Let’s draw a phase plane for the following system of coupled differential equations:

$\begin{bmatrix}dx/dt \\ dy/dt \end{bmatrix}=\begin{bmatrix}-1 & 1 \\ 0 & -1 \end{bmatrix}\begin{bmatrix}x \\y\end{bmatrix}=A\begin{bmatrix}x \\y\end{bmatrix}$

Figure 18. Phase plane of a system of coupled differential equations with duplicate eigenvalues and eigenvectors.
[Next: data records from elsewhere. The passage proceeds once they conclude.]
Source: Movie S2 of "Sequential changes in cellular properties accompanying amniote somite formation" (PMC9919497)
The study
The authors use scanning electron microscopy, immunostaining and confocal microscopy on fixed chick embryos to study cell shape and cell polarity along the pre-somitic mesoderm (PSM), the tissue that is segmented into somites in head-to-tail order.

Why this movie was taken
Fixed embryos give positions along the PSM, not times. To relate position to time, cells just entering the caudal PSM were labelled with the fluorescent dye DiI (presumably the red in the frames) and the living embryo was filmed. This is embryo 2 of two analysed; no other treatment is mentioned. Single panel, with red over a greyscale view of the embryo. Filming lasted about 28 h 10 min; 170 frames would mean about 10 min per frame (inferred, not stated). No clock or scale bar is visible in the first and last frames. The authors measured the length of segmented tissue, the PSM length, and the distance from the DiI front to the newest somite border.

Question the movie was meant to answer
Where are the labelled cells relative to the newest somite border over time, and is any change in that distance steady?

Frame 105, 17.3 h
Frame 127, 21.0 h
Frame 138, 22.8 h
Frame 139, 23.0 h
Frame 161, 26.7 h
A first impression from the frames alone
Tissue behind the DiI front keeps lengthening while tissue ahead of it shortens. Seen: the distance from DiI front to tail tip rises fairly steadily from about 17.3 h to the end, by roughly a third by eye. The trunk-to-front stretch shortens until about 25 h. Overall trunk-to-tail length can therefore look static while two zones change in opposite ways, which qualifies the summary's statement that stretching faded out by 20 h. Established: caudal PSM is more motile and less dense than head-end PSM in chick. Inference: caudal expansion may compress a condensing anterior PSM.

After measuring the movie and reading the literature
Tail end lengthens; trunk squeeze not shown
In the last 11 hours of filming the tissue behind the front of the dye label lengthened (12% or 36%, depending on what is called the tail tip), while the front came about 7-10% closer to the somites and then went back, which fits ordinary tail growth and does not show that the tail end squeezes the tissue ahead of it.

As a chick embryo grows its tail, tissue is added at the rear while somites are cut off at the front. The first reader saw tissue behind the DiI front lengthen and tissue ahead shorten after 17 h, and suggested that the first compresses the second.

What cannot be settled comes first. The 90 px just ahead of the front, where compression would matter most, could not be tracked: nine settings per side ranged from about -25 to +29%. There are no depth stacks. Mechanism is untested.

1. Let’s not worry too much about why we think of this type of solution. In studying various solutions of differential equations, there are many cases where it is an idea fight. If a solution exists uniquely in a differential equation and we can find the solution in any way, that is the correct answer. Let’s just think of this purely as an ‘idea’ (It should be seen as an idea that was left over after trying many other ways and failing.)